# TASK DESCRIPTION
Filter the listing below for "microalga" and report every line that has it.

# PROVIDED MATERIAL

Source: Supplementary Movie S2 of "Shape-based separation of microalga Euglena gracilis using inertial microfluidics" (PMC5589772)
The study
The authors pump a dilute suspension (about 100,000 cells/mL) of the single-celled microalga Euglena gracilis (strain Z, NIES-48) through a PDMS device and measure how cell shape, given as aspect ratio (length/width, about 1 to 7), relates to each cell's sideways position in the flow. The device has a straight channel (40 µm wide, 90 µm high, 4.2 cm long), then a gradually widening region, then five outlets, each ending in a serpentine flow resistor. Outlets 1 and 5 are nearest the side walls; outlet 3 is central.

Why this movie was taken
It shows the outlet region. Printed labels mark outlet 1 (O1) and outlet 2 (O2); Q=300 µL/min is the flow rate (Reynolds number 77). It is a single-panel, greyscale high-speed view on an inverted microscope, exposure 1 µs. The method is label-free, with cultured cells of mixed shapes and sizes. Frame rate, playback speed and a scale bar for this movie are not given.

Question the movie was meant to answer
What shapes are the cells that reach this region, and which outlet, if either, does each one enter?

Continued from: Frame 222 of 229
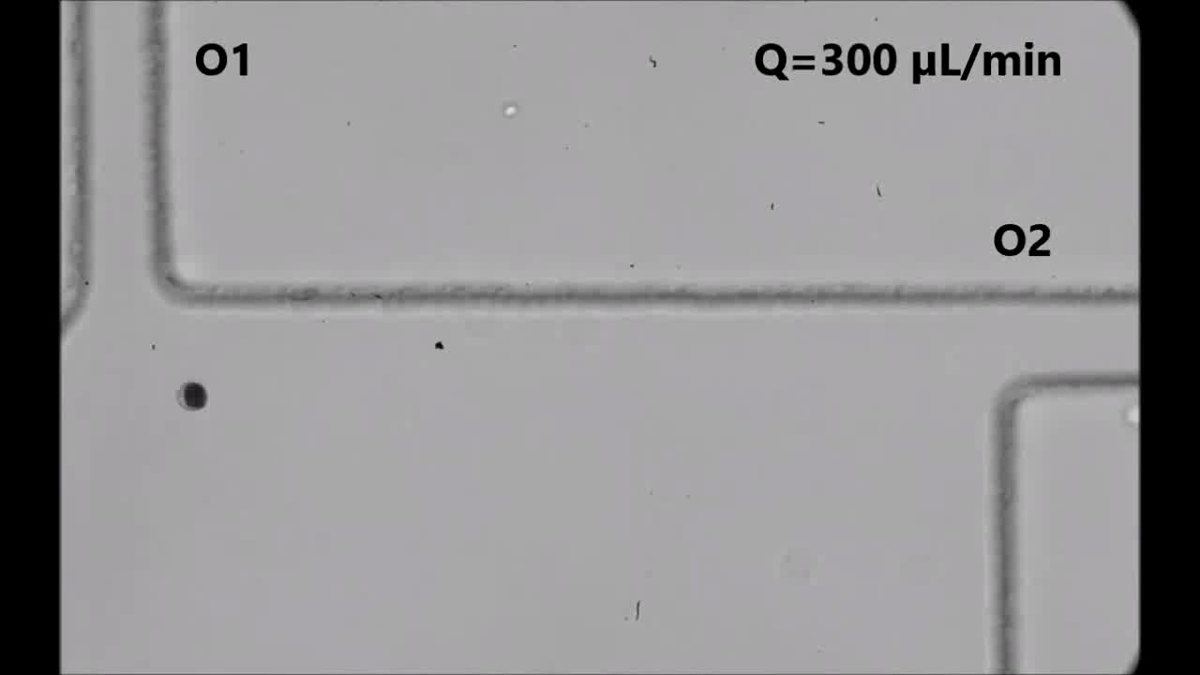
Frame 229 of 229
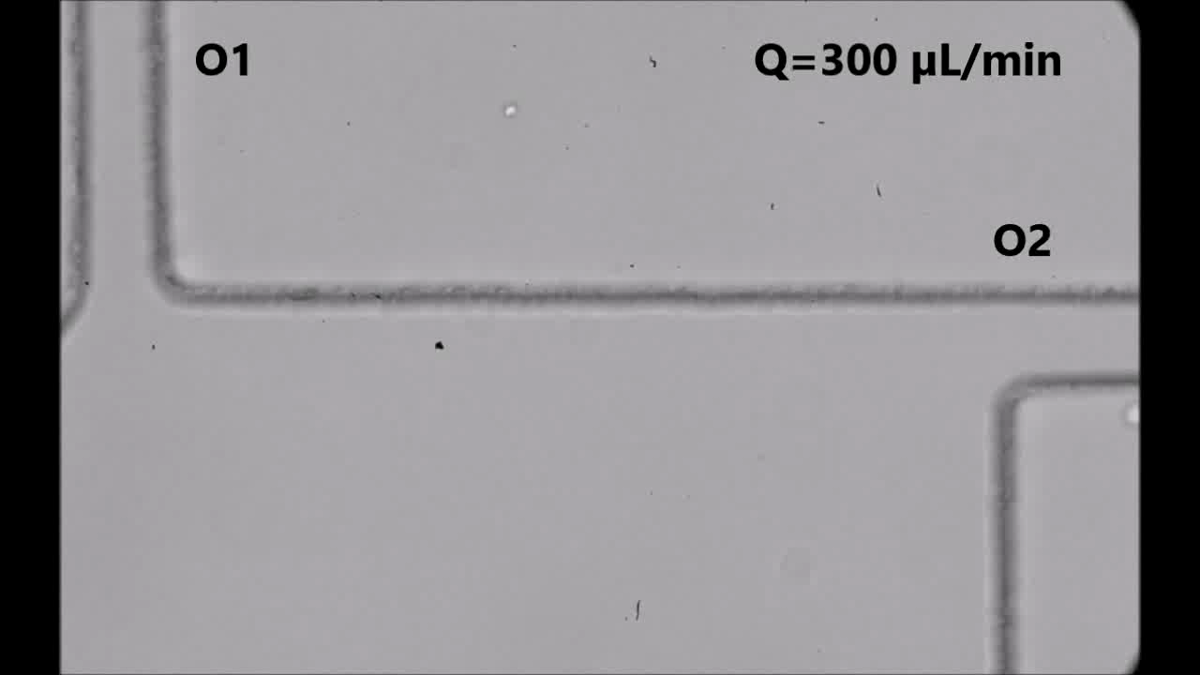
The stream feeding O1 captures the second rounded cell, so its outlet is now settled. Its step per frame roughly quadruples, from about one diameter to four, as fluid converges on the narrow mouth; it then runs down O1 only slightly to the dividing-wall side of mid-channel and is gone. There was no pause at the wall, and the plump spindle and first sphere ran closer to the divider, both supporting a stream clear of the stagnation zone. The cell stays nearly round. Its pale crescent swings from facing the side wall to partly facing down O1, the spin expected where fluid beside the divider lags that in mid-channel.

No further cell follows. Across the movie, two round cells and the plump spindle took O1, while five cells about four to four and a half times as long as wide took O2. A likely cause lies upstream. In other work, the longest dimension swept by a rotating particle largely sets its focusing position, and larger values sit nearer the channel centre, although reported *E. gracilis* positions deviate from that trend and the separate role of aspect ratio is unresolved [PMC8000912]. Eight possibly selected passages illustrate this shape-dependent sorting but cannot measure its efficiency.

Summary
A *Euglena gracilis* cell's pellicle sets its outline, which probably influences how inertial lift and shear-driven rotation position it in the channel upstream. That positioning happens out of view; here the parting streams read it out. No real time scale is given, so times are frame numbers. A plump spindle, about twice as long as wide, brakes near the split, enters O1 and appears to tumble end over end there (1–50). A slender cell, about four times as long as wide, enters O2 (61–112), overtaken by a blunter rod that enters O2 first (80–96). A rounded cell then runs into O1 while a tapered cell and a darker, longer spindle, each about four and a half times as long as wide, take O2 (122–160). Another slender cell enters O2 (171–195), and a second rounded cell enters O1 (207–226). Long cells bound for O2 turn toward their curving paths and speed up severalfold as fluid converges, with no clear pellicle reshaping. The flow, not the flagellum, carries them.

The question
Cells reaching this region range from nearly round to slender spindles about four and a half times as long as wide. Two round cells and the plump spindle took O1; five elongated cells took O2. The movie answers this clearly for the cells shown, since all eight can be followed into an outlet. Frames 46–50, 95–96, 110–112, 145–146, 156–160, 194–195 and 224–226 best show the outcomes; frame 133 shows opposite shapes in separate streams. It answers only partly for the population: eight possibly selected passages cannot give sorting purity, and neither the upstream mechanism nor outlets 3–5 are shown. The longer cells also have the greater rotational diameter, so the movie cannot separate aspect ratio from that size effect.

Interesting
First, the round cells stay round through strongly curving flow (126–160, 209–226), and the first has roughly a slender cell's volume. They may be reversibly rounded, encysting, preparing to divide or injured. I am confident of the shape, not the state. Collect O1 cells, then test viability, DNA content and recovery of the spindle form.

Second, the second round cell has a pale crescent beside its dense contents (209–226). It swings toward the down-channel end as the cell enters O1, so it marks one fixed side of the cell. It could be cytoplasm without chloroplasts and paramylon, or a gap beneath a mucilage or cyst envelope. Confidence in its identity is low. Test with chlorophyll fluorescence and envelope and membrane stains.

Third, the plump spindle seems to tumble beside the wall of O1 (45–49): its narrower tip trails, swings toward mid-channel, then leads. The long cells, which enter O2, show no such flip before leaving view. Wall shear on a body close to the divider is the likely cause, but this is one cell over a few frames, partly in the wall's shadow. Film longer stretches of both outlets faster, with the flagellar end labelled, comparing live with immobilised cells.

# WRITTEN RESPONSE
Source: Supplementary Movie S2 of "Shape-based separation of microalga Euglena gracilis using inertial microfluidics" (PMC5589772)
The authors pump a dilute suspension (about 100,000 cells/mL) of the single-celled microalga Euglena gracilis (strain Z, NIES-48) through a PDMS device and measure how cell shape, given as aspect ratio (length/width, about 1 to 7), relates to each cell's sideways position in the flow. The device has a straight channel (40 µm wide, 90 µm high, 4.2 cm long), then a gradually widening region, then five outlets, each ending in a serpentine flow resistor. Outlets 1 and 5 are nearest the side walls; outlet 3 is central.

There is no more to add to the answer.